Гарри смотрел, прищурив глаза.
— А собственно, зачем я вам понадобился? Думаю, прежде чем я вам что-либо расскажу — прежде, чем я признаю сам факт, — вам следует объяснить мне кое-что.
Ничего другого Гормли и не ожидал. Он кивнул и внимательно посмотрел в настороженные, вопрошающие глаза, затем глубоко вздохнул и начал:
— Да, совершенно очевидно, что я должен сделать это. Вы знаете мое имя, а теперь я скажу вам, кто я такой, чем зарабатываю себе на жизнь. И, самое главное, я расскажу вам о тех, с кем я работаю.
И он рассказал. Он поведал Гарри о Британском отделе экстрасенсорики и то немногое, что было ему известно о работе аналогичных отделов в Америке, Франции, России и Китае. О телепатах, способных общаться друг с другом на больших расстояниях, пользуясь при этом не телефонной, а мысленной связью.
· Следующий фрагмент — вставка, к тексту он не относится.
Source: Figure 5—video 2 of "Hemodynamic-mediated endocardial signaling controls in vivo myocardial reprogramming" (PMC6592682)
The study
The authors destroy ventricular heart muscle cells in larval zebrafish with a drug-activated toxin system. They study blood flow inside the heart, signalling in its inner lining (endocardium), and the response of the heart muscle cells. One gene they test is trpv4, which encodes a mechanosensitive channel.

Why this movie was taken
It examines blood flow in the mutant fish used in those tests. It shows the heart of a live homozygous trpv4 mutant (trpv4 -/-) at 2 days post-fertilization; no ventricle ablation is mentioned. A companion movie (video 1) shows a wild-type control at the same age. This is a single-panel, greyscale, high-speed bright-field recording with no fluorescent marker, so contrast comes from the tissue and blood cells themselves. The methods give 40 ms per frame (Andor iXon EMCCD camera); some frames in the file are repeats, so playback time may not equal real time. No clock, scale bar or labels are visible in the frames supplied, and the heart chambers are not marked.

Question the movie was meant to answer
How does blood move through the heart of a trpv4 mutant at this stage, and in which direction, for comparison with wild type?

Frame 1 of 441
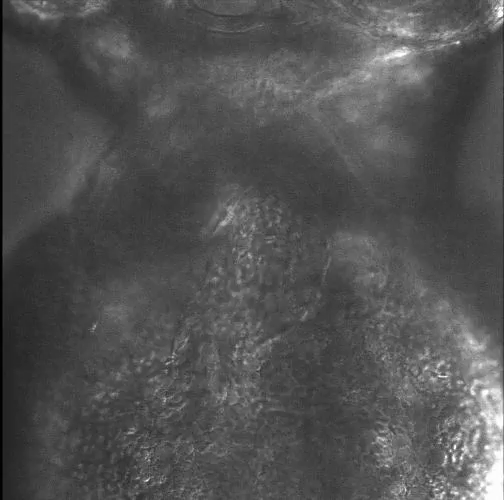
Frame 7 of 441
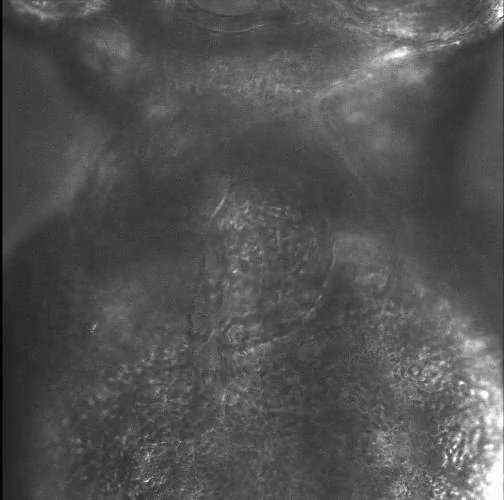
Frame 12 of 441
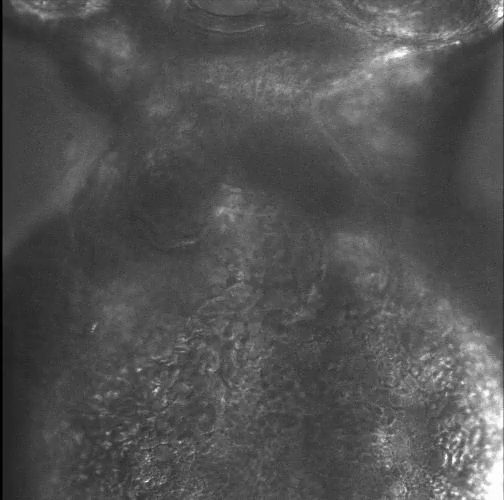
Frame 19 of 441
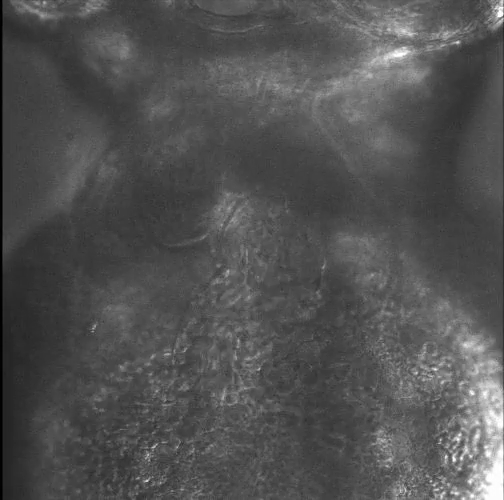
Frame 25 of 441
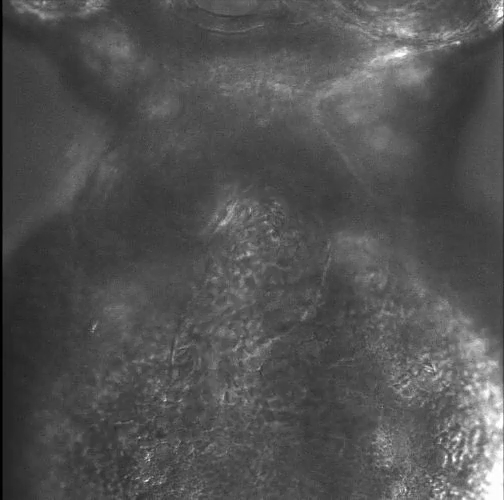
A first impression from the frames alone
The canal line moves headward in two speeds, creeping through atrial filling and then jumping just before it vanishes. Seen: in the kymograph each beat has a thick, gently sloped trace lasting roughly nine frames, then a thinner and much steeper one lasting about two frames, then loss of the line. The stills agree: the line is broad and multiple in early refilling (25, 51) and single, thin and further headward late (7, 101, 126, 151). The summary suggests the filling atrium carries the canal passively, but blood in the dome was described as slowing late in filling, so passive carriage predicts slowing rather than a late jump. Inference: a second force may act at the end of filling, such as ventricular relaxation pulling the canal headward, the onset of canal or atrial contraction, or lining that seals and then slides as one sheet. A sloped line moving sideways across the sampling line would exaggerate the vertical speed.

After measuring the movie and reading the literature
Heart canal jumps when the atrium starts squeezing
In one two-day-old mutant fish heart, the junction between the chambers creeps toward the ventricle and then, in all 17 beats scored, abruptly moves about three times faster at about the time the inflow end of the atrium begins to squeeze; one normal heart also re-accelerates, in 18 of 18 beats, but what pushes or pulls the junction is untested.

The two-day zebrafish heart has an atrium fed from the yolk side, a narrow canal and a ventricle. The first reader saw a bright line at the canal creep and then jump each beat. Chamber labels in the author response image place it at that junction.

What is not tested comes first. These files cannot separate a push by the atrium from a pull or release by the ventricle, and the one coupling test available, beat-to-beat timing of inflow wall and line, was not significant (r=0.24, p=0.34).

What is seen is solid for one mutant fish. With repeated frames removed and the line followed along its own normal, 17 of 17 beats show 1.06±0.08 and then 3.42±0.08 px/frame, with a sharp hinge. The line is continuous across it. The fast part lasts about four unique frames, not two, because the sloped line exaggerated the vertical jump, and it heads toward the ventricle.

At the kink the inflow-side atrial wall starts to move inward. Its onset leads in 17 of 17 beats, and in 15 to 17 of 17 when the reading is varied, with a median lead under one frame. The far atrial wall goes on outward for about a frame and retreats some five frames later. That order fits a squeeze starting at the inflow, and published excitation from inflow to canal at 48 hpf. So the jump looks like the start of atrial contraction rather than late filling. Blood in the dome does not speed up at that time.

Ventricular relaxation begins within a frame and is the serious rival. In the mutant the canal-to-outer-wall distance falls during the jump in 17 of 17 beats, which a widening ventricle would not give. Wild type goes the other way: its canal re-accelerates in 18 of 18 beats, from 1.36 to 2.52 px/frame, but the ventricle widens in 16 of 18 beats, or 11 of 18 with stricter tracking, and its outer wall reverses just before. There, relaxation may well contribute. I therefore put atrial push as main driver at 0.55, for the mutant only.

The response videos are copies, so this is one mutant and one wild-type fish, and nothing ties the motion to trpv4. The paper reports only normal blood flow and plots no canal position in the figures opened. Inflow-first contraction is known; what remains new is a modest measurement of how the canal moves.

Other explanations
1. Ventricular relaxation pulls or releases the canal (0.30 as main driver, alone or mixed). FOR: the outer ventricular wall reverses at about -0.6 frame in the mutant; in wild type at about phase 10-11, just as the canal re-accelerates, and there the ventricle tends to widen (16 of 18 or 11 of 18 beats). AGAINST: in the mutant it narrows in 17 of 17 beats, and wall reversal is smooth while the line kink is sharp. Measured on one line in one plane; pressure was not measured.
2. Passive carriage by filling (0.05). FOR: the slow phase runs with atrial expansion. AGAINST: line speed triples while dome cells move headward 4-5 px/frame before and about 3 just after.
3. Canal muscle contraction or sliding lining (0.07). Untestable without labels.
4. Artefact (0.03): repeats, sloped sampling, or a structure entering focus. Repeats removed, motion along the normal, continuous line. Change of depth may still add to the fading.

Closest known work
Nearest: PMC8558220 (opened, passages). Same: at 48 hpf atrial excitation travels uniformly from sinoatrial region to canal. Differs: electrical mapping, no canal position. Left as new: the two-speed displacement of the canal and its timing against inflow and ventricular walls. PMC3751826 (opened, passages): peristaltic atrial wall motion from inflow to canal in systole, described at 20-30 hpf; canal flow and shear at 40-50 hpf; no two-speed canal motion in passages read. PMC7914448 (opened, passages): review, contraction starts at the venous pole. PMC2773122 (opened, passages): direction of flow through the canal at 36-58 hpf. PMC8794269 (opened, passages): valve leaflets and canal forces at later stages. PMC5330030 and PMC4328963 (abstracts only): adult human atrioventricular plane displacement, the known kind; different species and stage.

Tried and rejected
Repeats as cause: rejected. Sloped-line exaggeration: real but not sufficient. Sorting by one fixed period gave zigzags, replaced by alignment to each beat's kink. First hinge script failed. Peak tracking lost the faintest frames, so fits stop when contrast fades. The first per-beat mutant width attempt jumped between two edges about 20 px apart and was replaced by continuous tracking. My earlier statement that wild-type ventricular width is constant is withdrawn: it widens in most beats. Blood speed in low atrium hit the search limit and was not used. A trpv4-specific effect is not supported: wild type re-accelerates too; view and focal plane differ, so magnitudes were not compared between genotypes.

О предвидении — способности заглянуть в будущее и предсказать события, которые только должны произойти. О телекинезе и психокинезе, о людях, одной силой воли, без малейшего физического усилия, двигающих предметы. Он говорил о “дальновидении” о тех, кого он знал и кто мог совершенно точно сказать, что происходит в данный момент в любой точке земного шара. О хилерах — “врачах”, концентрирующих в своих руках силу жизни, избавляющих от болезней без применения методов традиционной медицины. О том, что под его началом работает целая команда экстрасенсов и что в их рядах есть место и для Гарри. Обо всем этом он рассказал так понятно и доступно, так ясно излагая свои мысли, так убежденно, что Гарри ни на секунду не усомнился в его правдивости.
— Как видишь, Гарри, — сказал он в заключение, — ты отнюдь не одинок. Твой талант, возможно, уникален, но экстрасенсорные способности — нет. Они перешли сначала от твоей бабушки к твоей матери, а она передала свой дар тебе. Одному Богу известно, какими способностями будут наделены твои дети, Гарри Киф.
Последовала долгая пауза — Гарри обдумывал услышанное. Наконец он спросил:
— И теперь вы хотите, чтобы я работал на вас?
— Коротко говоря, да.
— А если я откажусь?
— Гарри, я нашел тебя. Я “наблюдатель”. Сам я не обладаю талантом экстрасенса, но за милю могу определить наличие у человека необычного дара. Думаю, что это тоже своего рода талант, но у меня этим все и ограничивается. Я точно знаю одно: таких, как я, достаточно много. Один из них — шеф русского отдела. Я пришел к тебе и раскрыл все карты. Я рассказал тебе о вещах, о которых не имел права упоминать. Я сделал это потому, что хотел заслужить твое доверие, но еще потому, что уверен в том, что могу доверять тебе. Тебе не следует меня бояться, Гарри! Но за тех, кто стоит по другую сторону, я поручиться не могу.
— Вы хотите сказать... они тоже могут найти меня?
— Они совершенствуются с каждым днем, — пожал плечами Гормли, — впрочем, как и мы. Один” из их людей работает в Англии. Я его не встречал, но чувствовал, что он где-то рядом, что он следит за мной. Вполне возможно, он тоже из числа “наблюдателей”. Этим я хочу сказать, что никто не знает, насколько я опередил их, найдя тебя. Разница состоит в том, что они не предоставят тебе выбора.